LLM Architecture Evolution

Read on LLM Architecture Evolution:

The Big LLM Architecture Comparison.

LLM Architecture Table

Model	Parameters (Total / Active)	Arch. Type	Attention Mechanism	Key Technical Features & Innovations
Kimi K2 / Thinking	~1 Trillion / 32B	MoE	MLA (Latent)	Largest model in current generation; Uses Muon optimizer (instead of AdamW) for smoother loss decay; “Thinking” variant extends context to 256k.
DeepSeek V3 / R1	671B / 37B	MoE	MLA (Latent)	Fine-grained experts (256 routed, 8 active); 1 Shared Expert; MLA compresses KV cache; Aux-loss-free load balancing.
Llama 4	400B / 17B	MoE	GQA	Coarse-grained experts (2 active large experts, 8192 hidden size); Alternates MoE and Dense layers; Standard GQA.
Grok 2.5	270B / 115B	MoE	GQA	8 Large Experts; Uses a Shared Expert implementation via an additional SwiGLU module.
GLM-4.5	355B (Base) / 106B (Air)	MoE	GQA	3 Dense Layers at the start (stabilizes early feature extraction before routing); Shared Expert; Retains Attention Bias units.
gpt-oss	120B / 3.6B	MoE	SWA + GQA	Wide & Shallow (24 layers, 2880 dim); 32 experts / 4 active; Attention Sinks implemented as learned bias logits (not tokens); Bias units in attention.
Qwen3 (MoE)	235B / 22B	MoE	GQA	No Shared Expert (unlike Qwen2.5 or Qwen3-Next); 8 routed experts; Focused on serving scale.
Qwen3-Next	80B / ~3B	MoE + Hybrid	Hybrid (3:1)	DeltaNet (Linear) + Gated Attn; Multi-Token Prediction (MTP); Returns to using a Shared Expert; Native 262k context.
MiniMax-M2	~235B / 10B	MoE	GQA	Hyper-sparse (4.37% active); Per-Layer QK-Norm (unique norm per head); Partial RoPE (rotates only 50% of dims); Reverted from Linear Attention to Full Attention.
Kimi Linear	48B	Hybrid	Hybrid (3:1)	DeltaNet + MLA; Channel-wise gating (vs. scalar in Qwen); NoPE (No Positional Embeddings) in MLA layers; Matches performance of full MLA.
DeepSeek V3.2	671B (+14B MTP) / 37B	MoE	Sparse Attn	Introduces Sparse Attention to improve efficiency over V3; Benchmarks comparable to GPT-5.1/Gemini 3.0 Pro.
Gemma 3	1B – 27B	Dense	SWA + GQA	5:1 Sliding Window ratio (1024 token window); Hybrid Norm (RMSNorm applied Pre and Post block).
Gemma 3n	4B	Dense	SWA + GQA	Mobile optimized; Per-Layer Embedding (PLE) (streams embeddings from CPU/SSD); MatFormer (sliceable architecture).
Mistral Small 3.1	24B	Dense	GQA	Abandoned Sliding Window Attention (reverted to standard GQA); Faster inference than Gemma 3 via cache/layer reduction.
Olmo 3	7B / 32B	Dense	MHA / GQA	Post-Norm (RMSNorm after blocks); SWA (only in 7B); YaRN for context extension (up to 64k); Fully transparent/open-source.
SmolLM3	3B	Dense	GQA	NoPE (No Positional Embeddings)—relies entirely on Causal Mask for directionality; Excellent length generalization.

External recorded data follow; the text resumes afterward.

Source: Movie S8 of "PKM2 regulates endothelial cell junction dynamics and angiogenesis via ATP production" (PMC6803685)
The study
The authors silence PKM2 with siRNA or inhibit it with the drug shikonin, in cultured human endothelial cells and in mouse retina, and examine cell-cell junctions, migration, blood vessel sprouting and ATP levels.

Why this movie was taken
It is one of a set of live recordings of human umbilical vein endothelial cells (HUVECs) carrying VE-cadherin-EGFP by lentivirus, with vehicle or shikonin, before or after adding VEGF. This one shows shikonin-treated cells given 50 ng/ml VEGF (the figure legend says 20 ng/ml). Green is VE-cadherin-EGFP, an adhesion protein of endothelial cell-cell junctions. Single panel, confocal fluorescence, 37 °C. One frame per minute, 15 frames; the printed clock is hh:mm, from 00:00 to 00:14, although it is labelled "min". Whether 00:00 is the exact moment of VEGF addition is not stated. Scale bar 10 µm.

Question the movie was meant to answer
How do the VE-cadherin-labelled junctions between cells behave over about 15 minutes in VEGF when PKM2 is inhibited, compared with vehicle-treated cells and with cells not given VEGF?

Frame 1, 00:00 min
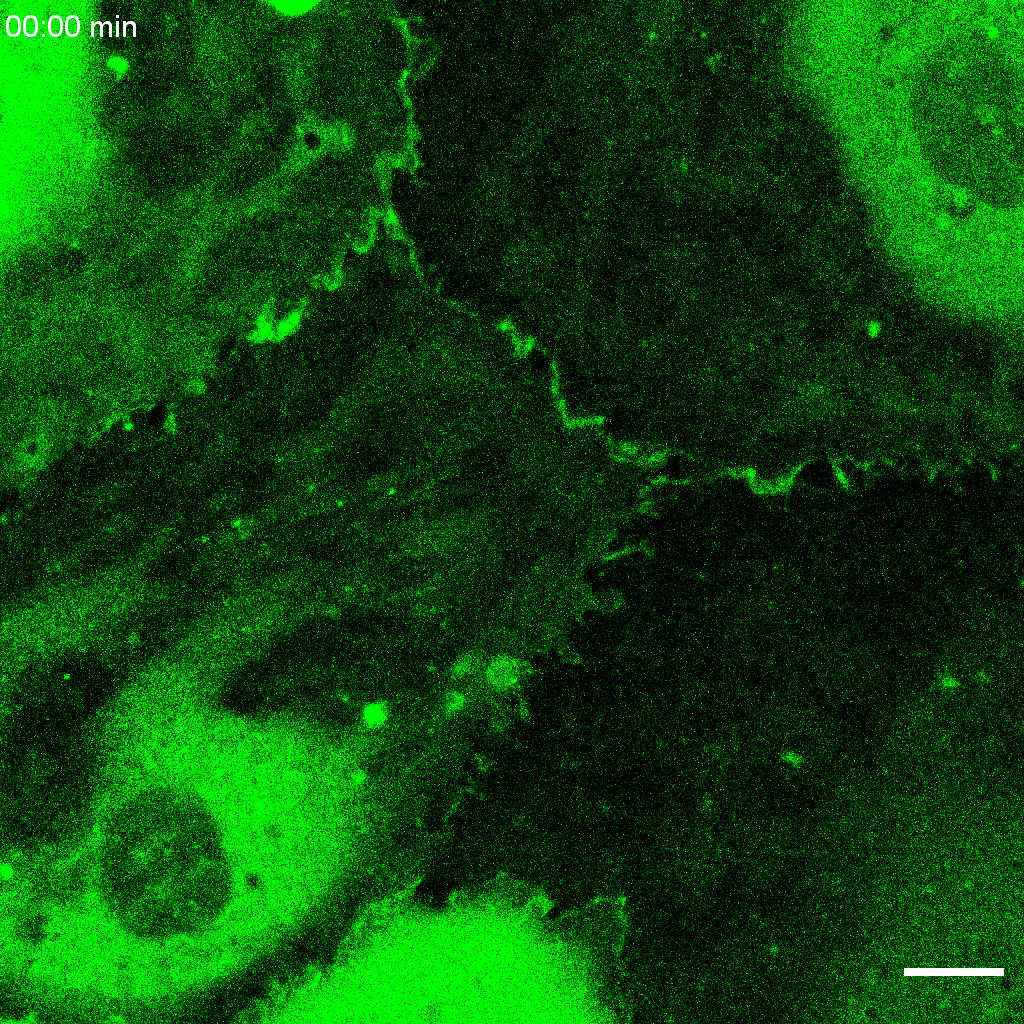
These are HUVECs in a monolayer, each held to its neighbours by VE-cadherin, whose extracellular domains bind across the cell border while catenins link its tail to actin. Junctions are normally remodelled continuously: actin pushes and pulls the membrane while VE-cadherin is internalised, recycled and replaced. In other endothelial work, VEGF acting through VEGFR2 and Src fragments these junctions [PMC4814575]. Such remodelling costs ATP, and PKM2 makes ATP in the last step of glycolysis, so shikonin tests whether junctions can still respond to VEGF when that supply is probably reduced.

At the start, the central cell is still joined to its neighbours, but unevenly. Its border with the upper-right cell is a thin, zigzag and nearly continuous VE-cadherin line, whereas the border with the lower-right cell is broken into short fingers, faint patches and rounded structures. A round dark space about 2 µm wide already interrupts the border between the two right-hand cells. Serrated edges suggest actin pulling on, or protruding at, the contacts. Strong signal around the nuclei is probably newly made reporter in the secretory pathway; bright puncta could be endosomes or lysosomes.

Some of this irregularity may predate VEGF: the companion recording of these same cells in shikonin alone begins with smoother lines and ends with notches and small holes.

The “Sparsity” Camp (MoE Granularity):
- Fine-Grained: DeepSeek V3 and Kimi K2 favor hundreds of small experts (256+), activating many (8) to specialize deeply in niche concepts.
- Coarse-Grained: Llama 4, Grok 2.5, and gpt-oss stick to the “few and large” expert philosophy (e.g., Llama 4 has only 8 experts total, activating 2), prioritizing simpler routing over extreme specialization.
The “Memory” Camp (Attention Compression):
- Latent Compression (MLA): Used by DeepSeek and Kimi, this compresses Key/Value heads into a latent vector. It is mathematically complex but offers the highest performance-to-memory ratio.
- Locality (SWA): Used by Gemma 3 and gpt-oss. By forcing the model to look only at the last 1,024 tokens for 5 out of 6 layers, they physically delete the need for a massive KV cache, regardless of total context length.
The “Linear” Camp ($O(n)$ Complexity):
- Qwen3-Next and Kimi Linear have successfully implemented DeltaNet (a Recurrent/Linear mechanism). By using a 3:1 ratio (3 linear layers to 1 full attention layer), they maintain the “infinite” context retrieval of Transformers while gaining the speed of RNNs.